> _What is being asked_: Leaving the pictures aside, repeat each line below exactly.

> _Given entries_:
----

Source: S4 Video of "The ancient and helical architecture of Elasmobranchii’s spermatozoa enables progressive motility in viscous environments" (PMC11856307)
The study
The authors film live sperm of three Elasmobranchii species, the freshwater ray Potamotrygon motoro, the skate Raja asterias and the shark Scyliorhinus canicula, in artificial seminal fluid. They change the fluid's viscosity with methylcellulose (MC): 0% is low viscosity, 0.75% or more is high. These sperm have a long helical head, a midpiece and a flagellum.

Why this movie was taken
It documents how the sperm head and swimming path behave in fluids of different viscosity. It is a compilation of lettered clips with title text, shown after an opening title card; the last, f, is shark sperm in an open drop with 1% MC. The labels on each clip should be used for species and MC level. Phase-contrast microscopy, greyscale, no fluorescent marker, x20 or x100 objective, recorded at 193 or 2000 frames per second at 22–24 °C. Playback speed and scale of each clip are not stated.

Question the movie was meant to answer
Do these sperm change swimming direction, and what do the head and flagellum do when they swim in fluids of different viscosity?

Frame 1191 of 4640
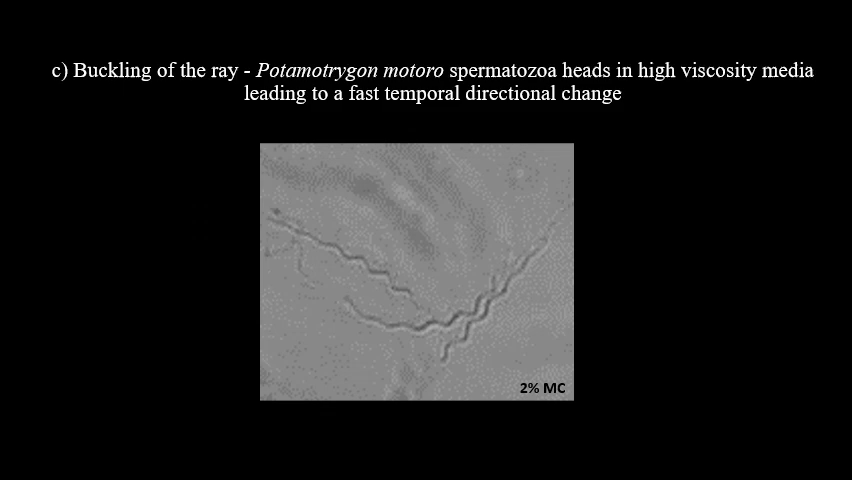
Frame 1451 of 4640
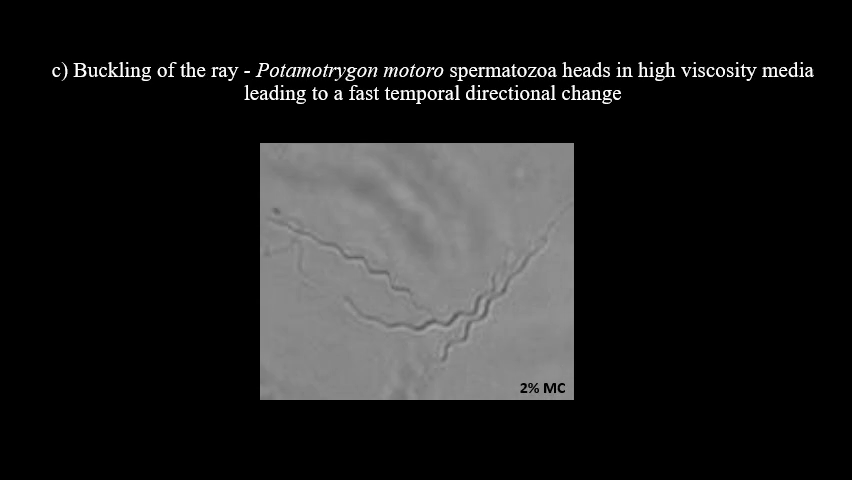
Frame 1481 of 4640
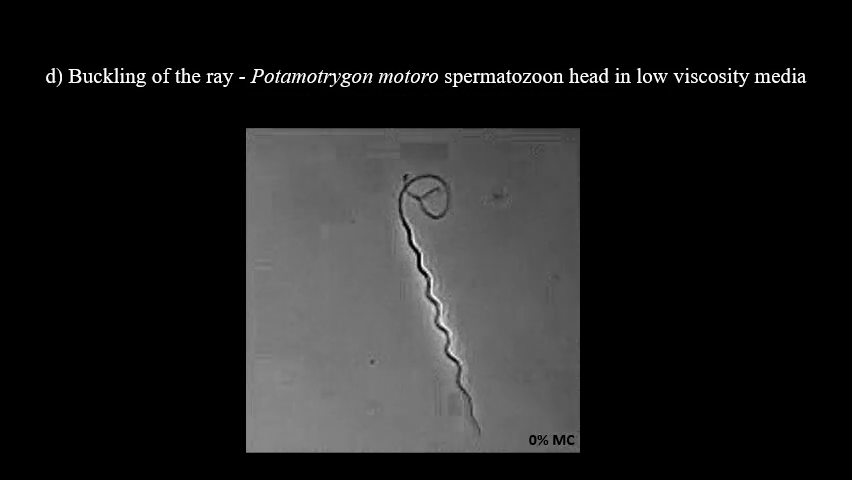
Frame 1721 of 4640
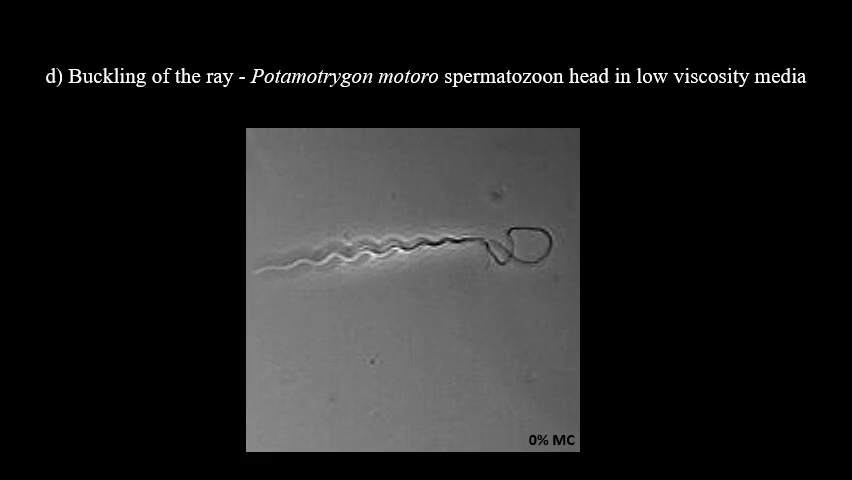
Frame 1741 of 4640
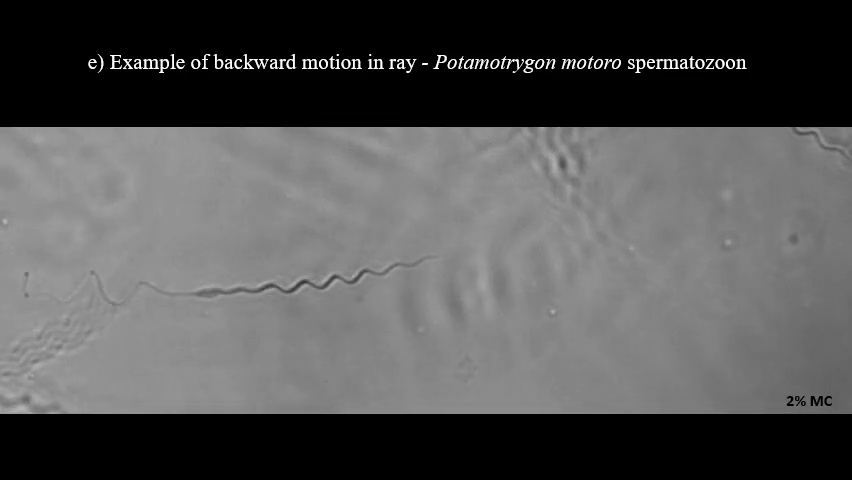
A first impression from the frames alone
Flagellum winds along the head, then the head arches and springs back. Frames show a loop at the head base and a doubled strand along the head at 1585, and again a doubled strand and basal loop at 1717 after the cell has rotated by more than a right angle. Earlier notes describe an arch closed by the flagellum like a bowstring between these. The flagellum seems to follow the head helix, which resembles the wrapped mode known in some flagellated bacteria (established knowledge). Inference: the chiral head may be a track for the flagellum, so bending in thin fluid comes from the cell's own flagellum rather than frontal drag. The doubled strand near the end of the clip raises the possibility that wrapping recurs.

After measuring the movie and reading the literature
Ray sperm tail grips and bends its head
In thin fluid one filmed ray sperm folded its tail forward along its corkscrew head to the head tip, held the head in a bow and let go, after which the head straightened; the paper already describes this as the tail entangling the head.

Three tests that the wider claim needs cannot be run: wave direction inside the wrapped strand, its handedness, and how often wrapping occurs at each viscosity. The claim kept is therefore about one event in one ray sperm. Four other cells in 0% MC did not wrap in the frames sampled.

In that cell the event is plain. The flagellum folds back at the head base, and its free tip shows as a small spur that climbs the head from frame 1521 to the head tip by 1617-1625. The head becomes two strands: two were resolved at 1-2% of positions before wrapping and 41% at 1617. The strands swap sides, with 3 to 7 open segments per frame from 1561 to 1625 and none in 1505, 1529 or 1545. The loop at the base grows. By 1673 the head is an arc closed by its own flagellum near the tip; one kept frame later the tip is free, and the head is nearly straight by 1697. The shape indicates that the flagellum holds the bent head. The tension, and the elastic recoil, are inferred.

The suggested second wrap is not supported. The flagellum is visible at the base while the far head fades out of focus, and the last frames are a freeze. My numbers do not settle it alone: the switch counter found 5 segments at 1689, and late correlations (-0.15 to 0.40) are well below the 0.96 simulated for a clean ghost.

The idea of the head as a track also stays unproven. The second strand mostly mirrored the head (correlations down to -0.69), but not at 1569 and 1577, and simulated straight or unrelated strands give the same values. The bacterial comparison is loose, because bacteria swim while wrapped and this cell bends and lets go. A ray sperm in 2% MC folds its tail over its head base without winding up it, so folding back is not limited to thin fluid.

The source paper reports the event with this clip: the tail entangled the head during backward wave propagation, the head bent, and on release it returned at once to its straight shape. It treats the head as a passive elastic rod. Figures 2, 3, 4, 5, 8 and S1 do not show it. What remains new is a description of the tip's advance in one cell. The result is real, but already reported and explained.

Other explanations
1. Halo or defocus double. For 1553-1673: about 3%; strands cross, a free tip spur and open bow are seen, and correlations of -0.69 to 0.17 are far from the simulated +0.96 of a ghost. For 1689-1721: about 80%, on the visible basal flagellum and doubled out-of-focus heads in S3d; the correlation test did not confirm it.

2. Second cell: about 1%; no second head, and the loop is continuous with the midpiece.

3. Bacteria-like wrapped swimming: about 5%; the bacteria travel while wrapped, while this cell folds and lets go, 1 of 1.

4. Head helix as a track: about 8%. Correlations were negative in 1553, 1561 and 1585-1617 but near zero or positive in 1569 and 1577 (0.17, -0.01), and simulated straight or unrelated strands give the same negative values (medians -0.59, -0.58), so the test cannot support it. Handedness is unreadable in one focal plane.

5. Local sticking or damage: about 15% as a contributor; the cell rotates and tilts, but a local attachment is not excluded.

6. Frontal viscous buckling: about 3% here; the fluid is thin and the tail closes the arc.

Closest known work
PMC11856307 (opened): nearest, same cell, event and explanation (entanglement, bend, release, straightening). Left as new: only a description of tip advance and strand crossings in 1 cell.

PMC5711944 (opened, passages): Pseudomonas putida swims with its bundle wrapped round the body; similar outline, but a rotary bacterial bundle and a sustained swimming mode.

PMC6158295 (opened, passages): Helicobacter suis bundles flip between extended and wrapped on reversal; different machinery, and a swimming mode.

PMC8532847 (not opened): catshark semen quality; wrapping not mentioned in the part of the abstract shown.

Searches in checks returned no other sperm paper describing this in title or shown abstract.

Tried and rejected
Handedness: unreadable in one focal plane. Crossing spacing as proof of groove following: ambiguous. Strand-to-head correlation: mostly negative in wrapped frames, but 1569 and 1577 near zero, and simulated straight or unrelated strands give the same values. The same test as proof of a late ghost: failed. Switch counting as a ghost test: failed at 1689. Wave direction, real-time speed and rate against viscosity: not testable.

----

> _Result of this exercise_:
Source: S4 Video of "The ancient and helical architecture of Elasmobranchii’s spermatozoa enables progressive motility in viscous environments" (PMC11856307)
The study
The authors film live sperm of three Elasmobranchii species, the freshwater ray Potamotrygon motoro, the skate Raja asterias and the shark Scyliorhinus canicula, in artificial seminal fluid. They change the fluid's viscosity with methylcellulose (MC): 0% is low viscosity, 0.75% or more is high. These sperm have a long helical head, a midpiece and a flagellum.

Why this movie was taken
It documents how the sperm head and swimming path behave in fluids of different viscosity. It is a compilation of lettered clips with title text, shown after an opening title card; the last, f, is shark sperm in an open drop with 1% MC. The labels on each clip should be used for species and MC level. Phase-contrast microscopy, greyscale, no fluorescent marker, x20 or x100 objective, recorded at 193 or 2000 frames per second at 22–24 °C. Playback speed and scale of each clip are not stated.

Question the movie was meant to answer
Do these sperm change swimming direction, and what do the head and flagellum do when they swim in fluids of different viscosity?

Frame 1191 of 4640
Frame 1451 of 4640
Frame 1481 of 4640
Frame 1721 of 4640
Frame 1741 of 4640
A first impression from the frames alone
Flagellum winds along the head, then the head arches and springs back. Frames show a loop at the head base and a doubled strand along the head at 1585, and again a doubled strand and basal loop at 1717 after the cell has rotated by more than a right angle. Earlier notes describe an arch closed by the flagellum like a bowstring between these. The flagellum seems to follow the head helix, which resembles the wrapped mode known in some flagellated bacteria (established knowledge). Inference: the chiral head may be a track for the flagellum, so bending in thin fluid comes from the cell's own flagellum rather than frontal drag. The doubled strand near the end of the clip raises the possibility that wrapping recurs.

After measuring the movie and reading the literature
Ray sperm tail grips and bends its head
In thin fluid one filmed ray sperm folded its tail forward along its corkscrew head to the head tip, held the head in a bow and let go, after which the head straightened; the paper already describes this as the tail entangling the head.

Three tests that the wider claim needs cannot be run: wave direction inside the wrapped strand, its handedness, and how often wrapping occurs at each viscosity. The claim kept is therefore about one event in one ray sperm. Four other cells in 0% MC did not wrap in the frames sampled.

In that cell the event is plain. The flagellum folds back at the head base, and its free tip shows as a small spur that climbs the head from frame 1521 to the head tip by 1617-1625. The head becomes two strands: two were resolved at 1-2% of positions before wrapping and 41% at 1617. The strands swap sides, with 3 to 7 open segments per frame from 1561 to 1625 and none in 1505, 1529 or 1545. The loop at the base grows. By 1673 the head is an arc closed by its own flagellum near the tip; one kept frame later the tip is free, and the head is nearly straight by 1697. The shape indicates that the flagellum holds the bent head. The tension, and the elastic recoil, are inferred.

The suggested second wrap is not supported. The flagellum is visible at the base while the far head fades out of focus, and the last frames are a freeze. My numbers do not settle it alone: the switch counter found 5 segments at 1689, and late correlations (-0.15 to 0.40) are well below the 0.96 simulated for a clean ghost.

The idea of the head as a track also stays unproven. The second strand mostly mirrored the head (correlations down to -0.69), but not at 1569 and 1577, and simulated straight or unrelated strands give the same values. The bacterial comparison is loose, because bacteria swim while wrapped and this cell bends and lets go. A ray sperm in 2% MC folds its tail over its head base without winding up it, so folding back is not limited to thin fluid.

The source paper reports the event with this clip: the tail entangled the head during backward wave propagation, the head bent, and on release it returned at once to its straight shape. It treats the head as a passive elastic rod. Figures 2, 3, 4, 5, 8 and S1 do not show it. What remains new is a description of the tip's advance in one cell. The result is real, but already reported and explained.

Other explanations
1. Halo or defocus double. For 1553-1673: about 3%; strands cross, a free tip spur and open bow are seen, and correlations of -0.69 to 0.17 are far from the simulated +0.96 of a ghost. For 1689-1721: about 80%, on the visible basal flagellum and doubled out-of-focus heads in S3d; the correlation test did not confirm it.

2. Second cell: about 1%; no second head, and the loop is continuous with the midpiece.

3. Bacteria-like wrapped swimming: about 5%; the bacteria travel while wrapped, while this cell folds and lets go, 1 of 1.

4. Head helix as a track: about 8%. Correlations were negative in 1553, 1561 and 1585-1617 but near zero or positive in 1569 and 1577 (0.17, -0.01), and simulated straight or unrelated strands give the same negative values (medians -0.59, -0.58), so the test cannot support it. Handedness is unreadable in one focal plane.

5. Local sticking or damage: about 15% as a contributor; the cell rotates and tilts, but a local attachment is not excluded.

6. Frontal viscous buckling: about 3% here; the fluid is thin and the tail closes the arc.

Closest known work
PMC11856307 (opened): nearest, same cell, event and explanation (entanglement, bend, release, straightening). Left as new: only a description of tip advance and strand crossings in 1 cell.

PMC5711944 (opened, passages): Pseudomonas putida swims with its bundle wrapped round the body; similar outline, but a rotary bacterial bundle and a sustained swimming mode.

PMC6158295 (opened, passages): Helicobacter suis bundles flip between extended and wrapped on reversal; different machinery, and a swimming mode.

PMC8532847 (not opened): catshark semen quality; wrapping not mentioned in the part of the abstract shown.

Searches in checks returned no other sperm paper describing this in title or shown abstract.

Tried and rejected
Handedness: unreadable in one focal plane. Crossing spacing as proof of groove following: ambiguous. Strand-to-head correlation: mostly negative in wrapped frames, but 1569 and 1577 near zero, and simulated straight or unrelated strands give the same values. The same test as proof of a late ghost: failed. Switch counting as a ghost test: failed at 1689. Wave direction, real-time speed and rate against viscosity: not testable.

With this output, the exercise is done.